24 Nisan 2014 Yeni Şafak Gazetesi
Siyasi iletişim adına Başbakan aynı gün üç değişik gündemde üç şaşırtma harekâtına imza attı:Birincisi: Tarihi açıdan büyük önem taşıyan yaklaşım, '1915 olaylarına ilişkin açıklama'dır. Bu açıklama ile bölgedeki barış, dostluk ve istikrar adına ne kadar önemli bir adım atılmış olduğu zaman içinde daha iyi anlaşılacaktır. 'Ecnebi' aydınlarımız, omu- rilikten muhalifler ve melanet cephesi ve de Diaspora'nın bir kısmı Başbakan'ın son derece derinlikli ve duygusal sözlerini 'yetersiz' falan bulabilirler.
Önemli değil. Tarihe çok ciddi bir kayıt düşülmüştür bir kere. Açıklamanın içeriğindeki tek tek çok önemli unsurlar kadar, belki de onlardan da öte 'ses tonu' (tone of voice) hedeflenen ve gerçeklere yakın olduğuna inanılan algılamayı belki tamama erdirmeyecek ancak mutlaka tetikleyecektir...

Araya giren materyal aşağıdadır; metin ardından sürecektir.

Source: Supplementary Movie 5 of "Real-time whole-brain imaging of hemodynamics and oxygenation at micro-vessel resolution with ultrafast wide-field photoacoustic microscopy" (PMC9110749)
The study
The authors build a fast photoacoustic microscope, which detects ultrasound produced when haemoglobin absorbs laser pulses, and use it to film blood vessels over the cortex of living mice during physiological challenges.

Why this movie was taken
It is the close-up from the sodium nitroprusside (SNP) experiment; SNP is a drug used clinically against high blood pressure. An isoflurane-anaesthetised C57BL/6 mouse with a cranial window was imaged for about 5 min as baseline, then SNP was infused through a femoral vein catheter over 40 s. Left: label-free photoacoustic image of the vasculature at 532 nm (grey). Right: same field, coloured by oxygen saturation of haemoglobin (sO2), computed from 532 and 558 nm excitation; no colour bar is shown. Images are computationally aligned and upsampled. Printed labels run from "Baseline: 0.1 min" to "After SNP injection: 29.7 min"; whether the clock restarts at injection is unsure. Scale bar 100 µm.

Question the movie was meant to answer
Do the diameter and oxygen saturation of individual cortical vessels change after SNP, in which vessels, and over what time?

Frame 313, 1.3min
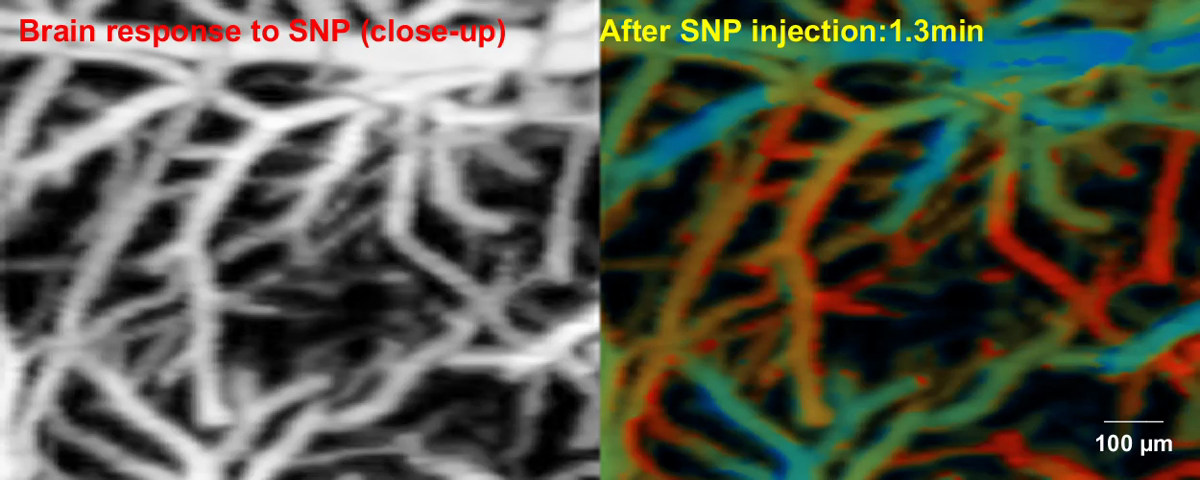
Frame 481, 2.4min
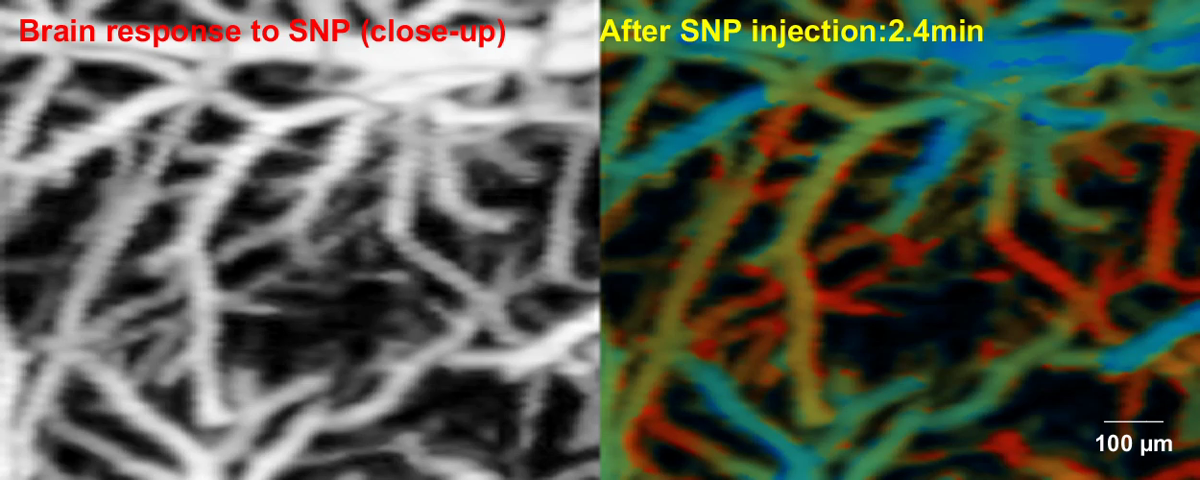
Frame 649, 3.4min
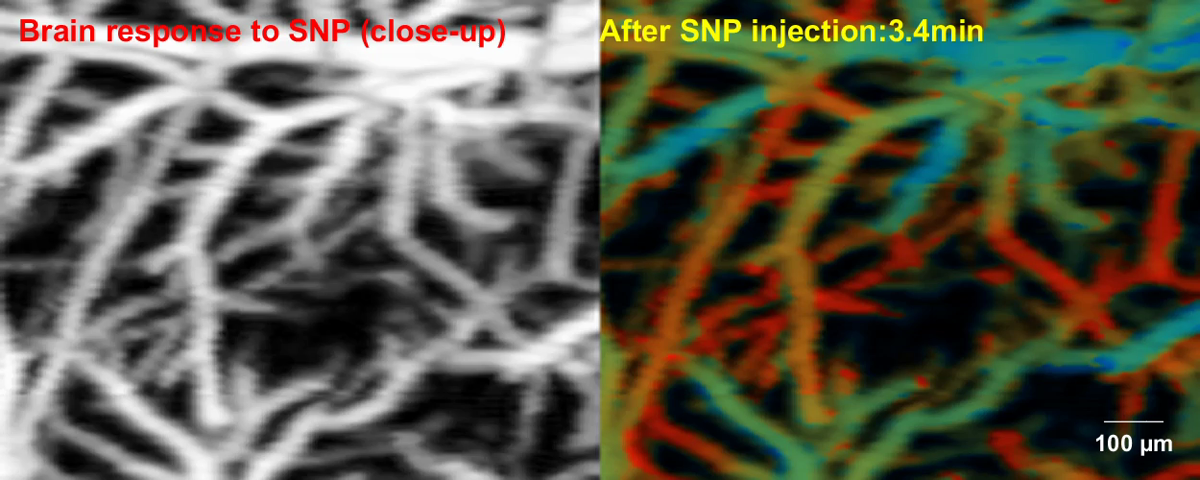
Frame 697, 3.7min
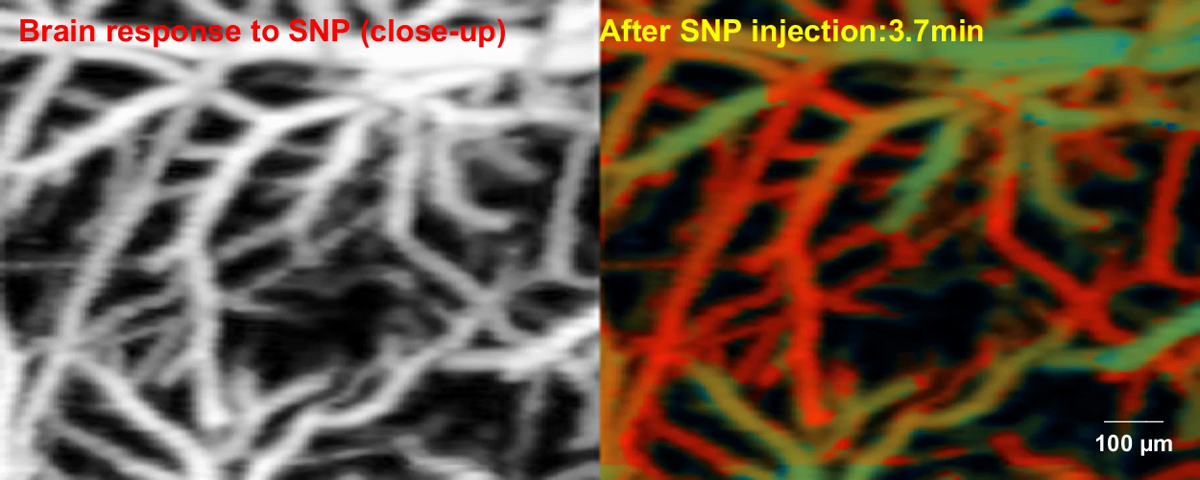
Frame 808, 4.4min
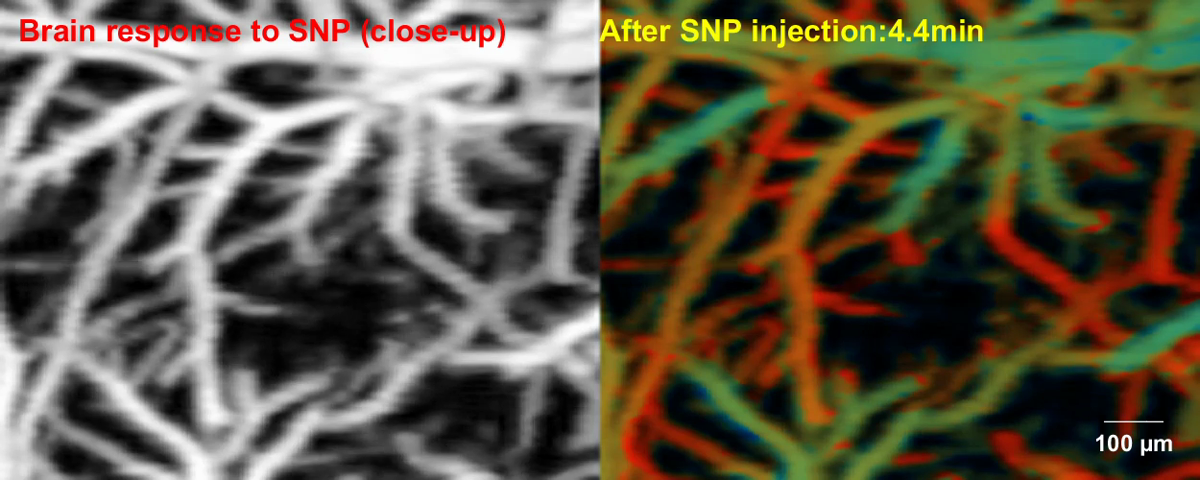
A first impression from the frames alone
Candidate arterioles do not fall equally in the deepest dip, which challenges either their identity or a simple arterial desaturation. Seen: at 2.7 and 3.1 min the oblique and curved vessels shift far toward low saturation, the curved one most, while the angular vessels across the gap move only part of the way and remain the best oxygenated of the larger vessels. Established: a fall in systemic arterial oxygen reaches all pial arterioles nearly together. Inference: the oblique and curved vessels may be well-oxygenated veins with more reserve, or slower arterioles losing oxygen through their walls. Clipping at the top of the scale could also hide part of the angular vessels' fall. If they are veins, the 'arteriolar' second phase needs reinterpreting.

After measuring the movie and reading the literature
Uneven vessel oxygen falls, with clipped starting colours
In one mouse, one well-oxygenated vessel segment changed colour less than four neighbouring candidate segments during each of three drug-induced oxygen dips, but its starting value is cut off by the colour scale and blood flow direction is not visible, so the movie cannot say which vessels are arteries or why they differ.

Untested or failed first. Nothing here shows flow direction or raw saturation, so vessel identity cannot be settled. An argument that the oblique vessel is arterial, from the large trunk it seems to leave, failed when tested: the trunk recovers only 0.45 and 0.42 of its fall in the two mid-dip rebounds, as a vein does. There is one animal.

What is seen: the lower limb of the angular vessel stays highest of the larger vessels in 3 of 3 dip bouts. Its gap from the curved vessel exceeds the drug-free 95th percentile in 33 of 33 dip frames, from the oblique in 29, from the upper angular limb in 29 and from an equally red, equally bright vertical vessel in 23. These comparisons use unclipped medians, so clipping is not the whole story; frames within a bout are not independent. The scale between colour and saturation is unknown.

What weakens it: at baseline 68% of the lower angular pixels sit at the ceiling, so its fall is only a lower bound. The same vessel order appears in drug-free flicker at frame 37. Dim vessels read redder overall, though the size of the fall hardly depends on brightness. The upper limb of the same visible vessel falls like its neighbours, so the first reader's 'angular vessels' are not one group.

The dip is interrupted by two rebounds. Angular and right vertical segments recover almost fully in both, the curved vessel by 0.65-0.88, the oblique by 0.98 and then 0.24, seven presumed veins by 0.02-0.49. This leans the curved vessel towards arterial and leaves the oblique mixed. It is a hint, not identification.

Does an unequal fall argue against simple arterial desaturation? In hypoxia, where arterial desaturation is certain, one thin branch stayed above its presumed parent beyond its usual offset in 2 of 3 onsets; a second branch showed no excess. So unequal display is possible in a plain arterial fall, but the control does not show it to be general.

The paper plots artery and vein averages, assigned by an sO2 threshold of 0.65, and discloses a possible 13% error in the second-wavelength signal. Mid-coloured vessels are thus sorted by the quantity under test. That is a caution, not a demonstrated error. Supplementary Fig. 7 could be read only as a caption. Regional vessel differences in hypoxia are known in retina, gradients along cortical microvessels in photoacoustic work.

Verdict: a real difference in the displayed ratio in one animal, with cause and vessel identity untested. The first reader's caution about clipping holds; the suggestion of veins is open, more for the oblique than I first judged.

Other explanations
1. Some candidates are well-oxygenated veins (oblique about 35%, curved about 30%). For oblique: it recovers only 0.24 in the second rebound, within the venous range, and its presumed trunk behaves like the hook vein. Against: 0.98 in the first rebound. For curved: its upper end runs into a venous confluence, index falling from 0.83 to about 0.55 along it. Against: it recovers 0.65-0.88 in both rebounds, above all seven presumed veins (0.02-0.49), although those with floored colours have an understated recovery ratio baseline.
2. Arterioles losing oxygen through their walls at low flow (about 15% as main cause). For: divergence exceeds the non-drug offsets in all bouts. Against: no flow or path length; full recovery within seconds of label time.
3. Purely instrumental, ratio flicker or pulse-pair heating (about 20%). For: drug-free flicker; paper admits up to 13% error in the second wavelength. Against: gaps leave the non-drug range; veins do not follow the rebounds; blood pressure and tissue oxygen fell by independent measurement (caption only).
4. The 'angular' vessel is two overlapping vessels (about 35%, compatible with the main explanation). For: brightness falls 215 to 156 and index rises at the bend. Against: the gradient begins before the bend at constant brightness, and both limbs recover fully in the rebounds.
5. Regional perfusion differences: not testable.

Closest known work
Nearest opened: PMC9110749 itself (opened), same experiment and field; reports unequal artery-versus-vein falls. Left as new: only that, in 3 of 3 bouts of one animal, one candidate segment departs from four other candidate segments by more than its drug-free offset.
PMC12173086 (opened, abstract and parts of methods): human retina in 12.5% oxygen; regional vessels differ in their saturation response, but the clear exception is venous (peripheral venules did not fall). Differs in tissue, species, stimulus.
PMC7289453 (opened, passages): 532/558 nm photoacoustic microscopy in mouse cortex with pulse-energy correction; microvessel sO2 falls about 15% per 100 micrometres along the vessel, and dip size differs by vessel class. No nitroprusside.
PMC11778705 (title and abstract only): intrathecal nitroprusside in pigs, pial vessels and tissue oxygen.
No paper with nitroprusside and arteriole-by-arteriole saturation came up; the searches cover openly licensed titles and abstracts only.

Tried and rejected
- Identity of the oblique vessel from its trunk: rejected; the trunk behaves like a vein in the rebounds (0.45, 0.42).
- Hypoxia as a general precedent for unequal arterial falls: narrowed to 1 of 2 branches, 2 of 3 onsets.
- Hypoxia as proof that all arterial segments fall equally: also not so, because of that one thin branch.
- Statement that all candidates return near baseline in both rebounds: withdrawn; oblique and the side branch do so only in the first.
- Jet-colour inversion: mid-scale gap, fit error up to 0.15; replaced by empirical palette.
- Drift or repeated frames: none found.
- Brightness bias as sole cause: strong for absolute index, not for the fall (0.13).
- Clipping as sole cause: fails between frame 37 and the dip, and in unclipped gaps.
- Not possible: flow direction, red-cell tracking, raw sO2, image of Supplementary Fig. 7.

Hard Power (sert güç)-Soft Power (yumuşak güç) meselesini burada sık sık dile getirdik. Günümüzün en belirleyici kamu diplomasisi aracı Smart Power (Akıllı Güç) yaklaşımı ile nasıl bir siyasi iletişim aksiyonu alınabileceğine vurgu yapmaya çalıştık. İşte bu açıklama, tipik bir 'Smart Power' atağıdır.
Hemen yarın 'soykırım tezleri' bir anda ortadan kalkacak değildir. Olayı 'yokuşa sürecek' o kadar çok 'taraf' var ki... Ancak Türkiye Cumhuriyeti Başbakanı'nın bu yaklaşımı, 'Hüzün Yüzyılı' dediğimiz bir dönemi anlamak ve o acıların hüznünü birlikte anıp tüm tarafların gönül yaralarını birlikte sarmaya çalışmak adına çok ciddi bir 'Başlama Vuruşu' (Anglosaksonların deyişiyle 'kick off') olabilir.
İkincisi: Başbakan'ın ayaküstü yaptığı sanılan ancak arkasında son derece sağlam ve inatçı bir tedbir ve tevekkül yaklaşımı bulunduğu izlenimi veren Cumhurbaşkanlığı seçimi konusundaki sözleri de çarpıcıdır. Bizim 12 Nisan günü burada yayınlanmış olan 'Başbakan'ı gaza getirmeden iki kere düşünün' başlıklı yazımızı okumanızı sonra da Sayın Başbakan'ın geçmişteki Cumhurbaşkanlığı seçim sürecini hatırlatarak sarf ettiği şu sözlerini dikkatle anlamlandırmanızı öneririm:
'Cumhurbaşkanı'yla aramızda hiçbir sorun olmaz... O dönemde de siz yazıyordunuz, benim adım konuşuluyordu ama ters köşeye geldiniz. Belki bu seçimde de aynısı olabilir. Yine bir ters köşe olabilir. Bizim sağımız solumuz belli olmaz. Acele etmeyin...'
Tekrar ifade edelim. Başbakan gaza gelmez. Ölçüp biçmeden hiçbir sübjektif yaklaşıma dalıp 'yatmaz'...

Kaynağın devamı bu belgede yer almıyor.